Le plan fut également présenté au Sénat, malgré votre intervention pour retarder cette consultation, qui exprima ses points de vue. Il n’y avait aucune objection d’une quelconque nature académique de la part du Sénat et le plan fut donc ratifié par le Conseil le 3 octobre 2011. Le Conseil décida de référer le plan à un task force indépendent, présidé par M. Dan Bundhoo, pour préparer sa mise à exécution.
Concernant vos commentaires sur le task force, nous vous référons à l’interview de M. Dan Bundhoo (le Défi Quotidien du mardi 24 janvier) qui dément carrément ce que vous avancez.
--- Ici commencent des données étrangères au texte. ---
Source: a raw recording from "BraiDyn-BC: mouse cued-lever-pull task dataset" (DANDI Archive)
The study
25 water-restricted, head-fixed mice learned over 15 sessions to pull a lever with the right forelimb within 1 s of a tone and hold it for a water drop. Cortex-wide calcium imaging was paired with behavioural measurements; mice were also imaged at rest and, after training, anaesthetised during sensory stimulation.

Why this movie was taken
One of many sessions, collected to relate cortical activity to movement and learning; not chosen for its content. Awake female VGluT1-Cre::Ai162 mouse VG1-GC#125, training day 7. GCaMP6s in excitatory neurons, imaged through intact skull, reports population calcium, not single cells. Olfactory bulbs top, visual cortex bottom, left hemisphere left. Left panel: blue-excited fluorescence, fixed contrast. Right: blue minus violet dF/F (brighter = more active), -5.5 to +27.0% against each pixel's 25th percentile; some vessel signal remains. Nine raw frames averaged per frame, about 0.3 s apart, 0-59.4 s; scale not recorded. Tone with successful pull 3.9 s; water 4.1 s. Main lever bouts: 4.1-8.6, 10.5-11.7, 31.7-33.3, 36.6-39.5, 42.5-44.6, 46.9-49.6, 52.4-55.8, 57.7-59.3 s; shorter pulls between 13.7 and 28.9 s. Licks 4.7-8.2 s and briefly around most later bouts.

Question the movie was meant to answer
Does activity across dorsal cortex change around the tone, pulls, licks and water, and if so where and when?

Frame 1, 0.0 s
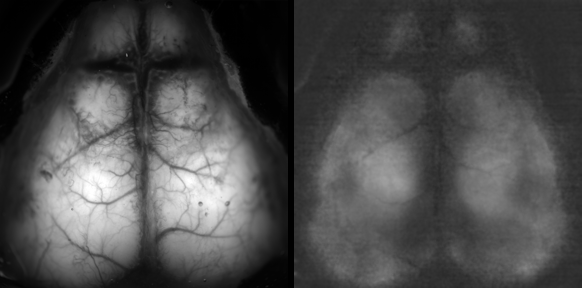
The dorsal cortex of this awake mouse is already unevenly active almost four seconds before the tone. Its excitatory neurons carry GCaMP6s, which brightens as calcium enters spiking cells and their processes. Each pixel therefore pools many neurons and their neuropil, and because the sensor decays slowly, the signal trails the spiking.

The cortex normally works as connected areas: frontal motor regions help plan and drive limb and tongue movements, the parietal somatosensory areas behind them receive touch and body-position signals, retrosplenial cortex lies along the posterior midline, and visual cortex sits at the back. Right forelimb control and sensation are mainly crossed, so the left hemisphere is the one to watch when tone, pull and water arrive, although licking and arousal can engage both sides.

At this moment calcium is moderately raised in the limb and trunk somatosensory territory of both hemispheres, strongest on the left (about 13% against 9% on the right), while medial frontal and retrosplenial cortex stay near their low reference level. A lever pull is recorded at the very start of the clip, so this probably reflects touch and position signals from the right forelimb as that pull ends, together with posture or other limb movements. A single frame cannot separate these. The olfactory bulbs are only faintly above reference.

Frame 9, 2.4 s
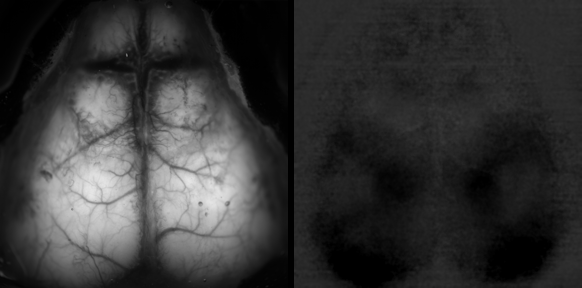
The excitatory network across both hemispheres quiets in the last seconds before the tone, while the olfactory bulbs go through a separate burst of activity. Calcium in limb and trunk somatosensory cortex drains away within about 1.5 s, the left focus lasting longest, as expected if firing dropped and GCaMP6s then slowly released its calcium. By 2.1-2.4 s these territories and the posterolateral visual areas sit below their reference level on both sides. The symmetry suggests a shared change in brain state, perhaps the end of the earlier movement, rather than preparation of the right forelimb. The uncorrected fluorescence dips almost as far, and the blood-sensitive part of the signal is near its baseline, so blood volume explains little of it.

Both bulbs rise together by 0.3 s, stay high through 1.5 s and fade by 2.4 s. Mitral and tufted cells, the bulb's output neurons, are probably responding to a sniffing bout or odour; sniff timing strongly shapes their population calcium in awake mice (PMC3610170). The bulbs rise while cortex falls, so they are not simply following a cortex-wide change.

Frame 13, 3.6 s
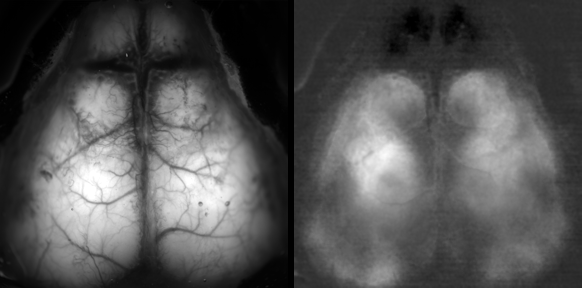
Excitatory neurons across the dorsal cortex become active about a second before the tone, so the tone cannot have started this wave. The mouse touches the lick sensor at 2.9 s, without a pull, and the wave grows around that contact: calcium first rises faintly in lateral frontal motor cortex on both sides at 2.7 s, then jumps at 3.0 s. By 3.3 s it has strengthened and spread into lateral somatosensory cortex, probably including face and mouth areas, while medial parietal cortex lags. A tongue or jaw movement is therefore the likeliest source of this bilateral phase, with arousal or reward expectation added. Posterior visual areas recover from their dip by 3.3 s.

At 3.6 s the pattern turns lopsided: left limb somatosensory cortex rises abruptly and becomes the strongest focus, about 22% against 16% for its right forelimb counterpart. Because right-limb control and sensation are crossed, the mouse is probably already moving or bracing the right forelimb before the tone, with returning touch and position signals adding to motor drive.

The bulbs fall below reference as cortex rises, again behaving separately. Transiently bright midline vessels warn of some blood or brain-motion contribution, but the broad regional rise is not vessel-shaped.

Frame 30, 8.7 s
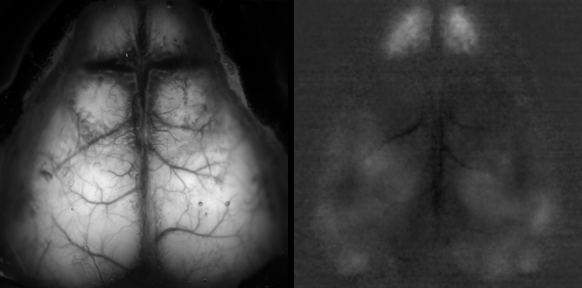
Left limb somatosensory cortex carries the main response around pull and water, consistent with crossed touch and position feedback from the right forelimb. Its forelimb territory peaks in the frame that begins at the tone, 3.9 s (about 26% against 19% on the right), on a rise that started before the tone, so the sound did not launch it. By 4.5 s the activity has moved toward the midline and back, probably into hindlimb-trunk territory, while frontal cortex has dimmed. Posterior visual areas brighten on both sides, perhaps through arousal or movement.

As licking begins at 4.7 s, frontal motor cortex rises again bilaterally, peaks at 5.1 s and is already falling by 5.4 s. Paired far-lateral foci appear with it, peaking at 5.1 s and still distinct at 6.0 s; tongue and face activity is a likely source, because they lie in front of the area that answers white noise in a later anaesthetised recording of this mouse. As the left focus fades, hindlimb-trunk territory becomes slightly stronger on the right by 6.6-7.8 s, possibly from bracing with other limbs, while forelimb territory stays at least as strong on the left.

Cortex is close to reference at 8.7 s, having declined while lever bout and licking continued. Its activity therefore does not simply track holding or licking. Darkened vessels suggest a delayed blood-flow increase. The bulbs switch on by 4.5 s and stay active, probably with sniffing.

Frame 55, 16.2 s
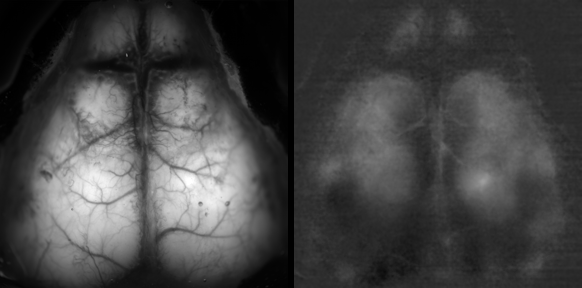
The cortex moves from a shared quiet state into a series of distinct network patterns, with no further tone listed. Just after lever release, in one of the stillest periods recorded, excitatory activity drops on both sides by 9.9 s and is lowest in limb and lateral somatosensory cortex at 10.2 s. The blood-sensitive signal is near baseline then, so this looks mainly like reduced firing.

Before the lever moves again at 10.5 s, calcium already climbs along the medial frontal strip and in right posterolateral cortex, at 10.2 s. By 10.8-11.4 s visual and posterolateral cortex surge on both sides, including possible association areas. Left limb cortex does not dominate as it did in the rewarded pull, so arousal or whole-body movement is a likelier driver than the right forelimb alone. Lateral frontal cortex joins only weakly, as licks begin at 11.3 s. Visual activity lingers at 12.6 s, then lateral frontal cortex takes over at 13.8 s, together with the licks and short pull at 13.7 s, when vessels are bright.

At 14.4 s the left forelimb territory clearly leads (about 16% against 9%), as crossed feedback from that pull predicts, and by 14.7-15.0 s both hindlimb-trunk areas are high and nearly matched, probably through stepping or bracing. After a brief dip at 15.6 s, frontal cortex is active again by 16.2 s, the right limb-trunk focus recovering ahead of the left, with visual cortex low. The bulbs are strong at 11.1 and 15.0 s but weak when frontal cortex leads.

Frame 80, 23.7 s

De plus, le travail effectué par le task force va dans le même sens que le plan approuvé par le Conseil et qui aurait dû, donc, être implémenté le 22 décembre 2011.
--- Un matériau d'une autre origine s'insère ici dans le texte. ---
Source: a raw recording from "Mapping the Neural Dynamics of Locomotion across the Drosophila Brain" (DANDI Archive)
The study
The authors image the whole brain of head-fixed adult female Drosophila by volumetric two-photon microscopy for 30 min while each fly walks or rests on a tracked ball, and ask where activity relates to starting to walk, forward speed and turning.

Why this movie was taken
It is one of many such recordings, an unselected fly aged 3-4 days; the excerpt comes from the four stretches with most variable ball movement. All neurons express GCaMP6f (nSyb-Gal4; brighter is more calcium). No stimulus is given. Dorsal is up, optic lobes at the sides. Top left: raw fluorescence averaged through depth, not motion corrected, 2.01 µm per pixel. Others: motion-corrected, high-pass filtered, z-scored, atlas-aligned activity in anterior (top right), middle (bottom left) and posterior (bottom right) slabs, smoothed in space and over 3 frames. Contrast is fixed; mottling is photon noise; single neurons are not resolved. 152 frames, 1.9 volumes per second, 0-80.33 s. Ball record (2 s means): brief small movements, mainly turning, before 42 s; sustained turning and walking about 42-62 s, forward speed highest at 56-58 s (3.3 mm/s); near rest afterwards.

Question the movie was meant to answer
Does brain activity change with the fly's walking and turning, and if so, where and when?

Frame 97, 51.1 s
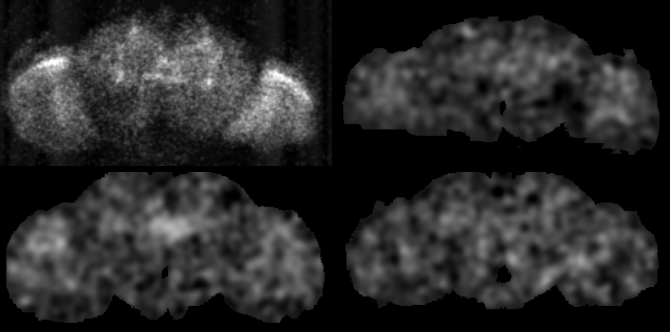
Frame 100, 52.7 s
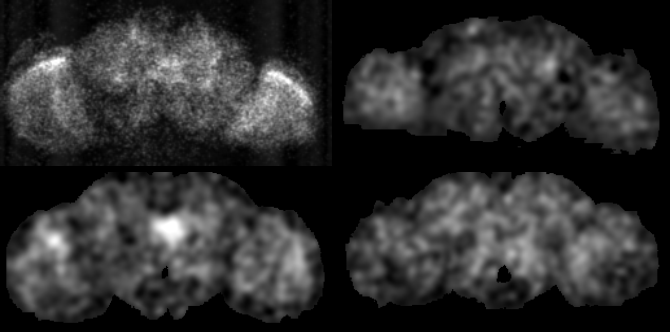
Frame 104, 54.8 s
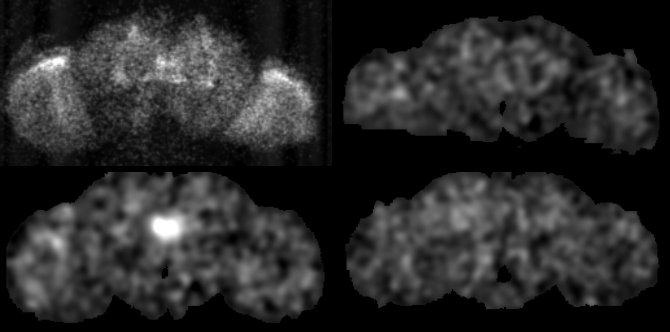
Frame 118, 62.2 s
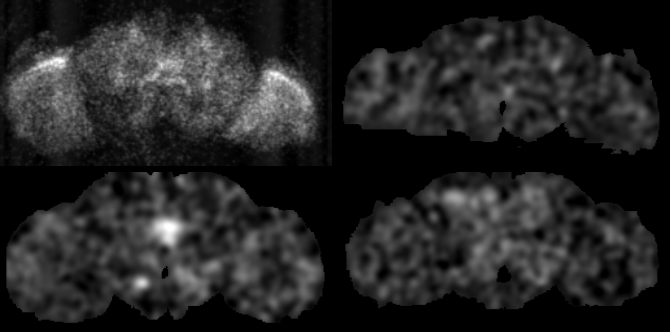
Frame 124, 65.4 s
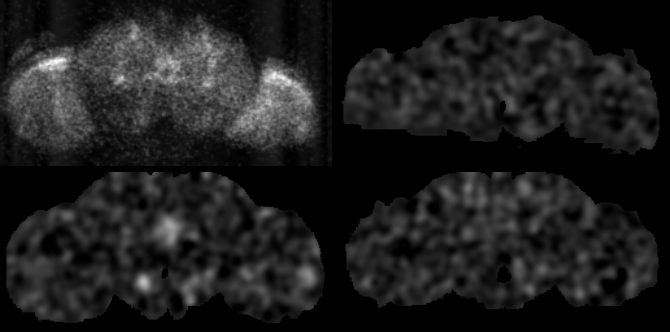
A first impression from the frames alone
Midline signal builds up over the walking bout and outlasts it by several seconds. The frames show the patch emerging at about 44 s, surviving the turning pause at 48-50 s (a weak arch at 50.0 s), becoming intense from 52.7 to 59.6 s, and staying strong at 62.2-63.8 s when the fly is near rest. It then drops quickly by 65.4 s and is gone by 68.6 s. The wider brain instead rises and falls with each turning episode. The earlier analysis found a much better match to turning summed with a memory of about 8 s (0.97) than to turning itself (0.61), and no long tail at this place in four other flies. The fast fall after 64.4 s shows that GCaMP6f decay cannot explain the plateau before it. Inference: central complex neurons may integrate turning, distance or arousal over a bout, or hold a goal or heading after stopping. One bout cannot separate these. Local tissue deformation near the oesophagus is a remaining alternative.

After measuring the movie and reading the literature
Fly-brain midline activity briefly outlasts one long walk
In one walking bout of one fly, a midline brain patch, probably part of the navigation centre, brightened and then faded about 2-3 seconds later than the rest of the brain; five other flies did not show this, and the cause is untested.

The tests that would establish the interpretation cannot be run here: other long bouts in this fly, the calcium-insensitive tdTomato channel its genotype includes, and a camera view of what the fly did after the ball stopped. What follows concerns 1 bout in 1 fly; 0 of 5 other flies repeat it.

The event is real. A midline patch above the oesophagus, probably fan-shaped body, emerges with turning at about 43 s, halves in the pause at 49 s, peaks at 54-58 s and is gone by 68 s. In raw frames without temporal smoothing the patch core is 49% above baseline during walking and 38% at 62-64.2 s, when surrounding central brain has returned to 1%. Normalisation, filtering and time averaging therefore did not create it. The raw panel still averages through depth and the slab averages planes, so layers or cell types may be mixed, and axial or local deformation is not excluded. No paired dark area and only small shifts argue against movement. The 80 s excerpt contains only this long bout.

The centre outlasts the flanks (77% against 50% of bout level in raw), but I drew those boxes after viewing. In the processed panel the core looks flat for two seconds before falling; in raw data a steady decline fits too. I tested whether this shape demands a switch. It does not: a saturating readout of forward speed with 3 s memory reproduces the tail, although it overestimates the 49 s pause twofold. Part of the processed core is clipped by the display.

Turning integration is not identified. Turning, forward speed, their sum and this fly's brain-wide activity, each with 3-6 s memory, correlate at 0.94-0.96. Nor is slowness exclusive to this place: 29% of responding positions keep at least 60% of their bout level, and the core ranks 94th percentile on that relative measure.

In the other flies the same place follows walking with no added memory (5 of 5), and after five bouts of 8-16 s its core keeps at most 26%. Two small, short-bout responses in fly 089 did outlast the brain. None of these flies walked for 20 s.

Post-walk grooming or similar movement remains plausible: a ventral spot brightens late and stays up past the core.

The nearest paper opened already reports locomotor memory from seconds to tens of seconds across the fly brain, with mostly short constants near the central complex. What is left as new is one slower example there. The source paper was not accessible.

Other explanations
1. Unrecorded behaviour after walking (grooming, proboscis, legs): about 30%, overlapping the main explanation. For: a ventral spot beside the oesophagus is 0.09 at 56.9 s, 0.21 at 59.6 s, 0.22 at 62.2 s, 0.10 at 70 s; ball turning is 3 deg/s at 62-64 s, 1 deg/s at 64-70 s; grooming activates ventral brain. Against: the spot outlives the core, and 3 deg/s recurs at 70-74 s with no patch. Not testable without the fly camera.

2. Ordinary walking response with saturation or clipping plus slow calcium decay: about 25%. For: saturating fit above; patch-brain r 0.86; lag 0.5 s. Against: the fit still needs 3 s memory; five flies need none; raw surrounding brain is already at 0.01 at 62-64.2 s.

3. Deformation or focus: about 5-8%. For: nearby oesophagus; depth-averaged raw panel; only rigid in-plane shift was tested. Against: raised dF/F with no paired dark area, stable centroid. myr::tdTomato is in the genotype but not in the movie: decisive test not run.

4. Heading bump, under 5%: centroid stays at x 166.8-170.0, though turning is unsigned.

5. Goal-like bump, under 5%: no goal measured.

6. Glia: disfavoured; nSyb-Gal4 is neuronal, and published glial time courses are minutes.

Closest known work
Nearest: PMC10495430 (passages opened). Same: neurons in walking flies have individual locomotor time constants (41% under 4 s, 31% above 20 s), and mean activity matches running filtered with 6 s (r 0.90), so multi-second memory of walking is already published. Differs: nuclear calcium; cells near the bridge/fan-shaped body mostly have SMALL constants. Left as new: one example of a slower signal in the central-complex neuropil than in the surrounding brain.

Others opened:
- PMC10168698: central-complex components activate at walk onset; global activity follows walk rather than start or end; no post-walk persistence in passages read.
- PMC6395010: up/down switching in nodulus and bridge, voltage, flies not walking.
- PMC10881393: FC2 goal bump stable in fan-shaped body during virtual rotation; warns of apparently persistent middle columns, suspected unintended CsChrimson stimulation (no CsChrimson here).
- PMC13558081: FC2 goals in odour navigation.
- PMC12148942: glia in EB and FB integrate activity over minutes.

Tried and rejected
Rejected:
- Turning integration as the unique model.
- Abrupt hold-and-release as a required explanation: a saturating readout reproduces it.
- Z-scoring, high-pass or 3-frame averaging as the sole source: the tail is in raw frames without temporal smoothing.
- Rigid in-plane motion (at most 0.75 px); repeated frames (minimum difference 6.1).
- Common property of this location: 0 of 5 flies.

Cannot be run here: other long bouts in this fly; the tdTomato channel; fly camera; signed turning; single-plane data; driver lines. Not used: fly 105's short-bout ratios (amplitude 0.00 and 0.03).

On connaît la suite des événements…
Vous prétendez n’avoir jamais dit à qui que ce soit qu’on ne peut aller de l’avant avec le plan. Nous vous référons, encore une fois, à votre propre déclaration au Mauricien du vendredi 13 janvier. Serait-ce donc le journal Le Mauricien qui aurait menti?
Concernant la requête du ministère pour avoir un observateur sur le Conseil, c’est bien vous, en tant que président du Conseil, qui avez décidé de considérer cette demande en l’incluant sur l’agenda du Conseil (réunion du Conseil de mars 2011). Vous ne pouvez pas maintenant nier les faits ni esquiver vos responsabilités. D’ailleurs, c’était le même scénario pour considérer la requête du ministre d’avoir les numéros de téléphone des chefs des départements pour organiser des réunions de travail avec lui (réunion du Conseil de septembre 2011). Heureusement pour l’Université, les membres du Conseil, soucieux de préserver l’autonomie de l’Université, ont eu le courage et la sagesse de rejeter ces tentatives malsaines.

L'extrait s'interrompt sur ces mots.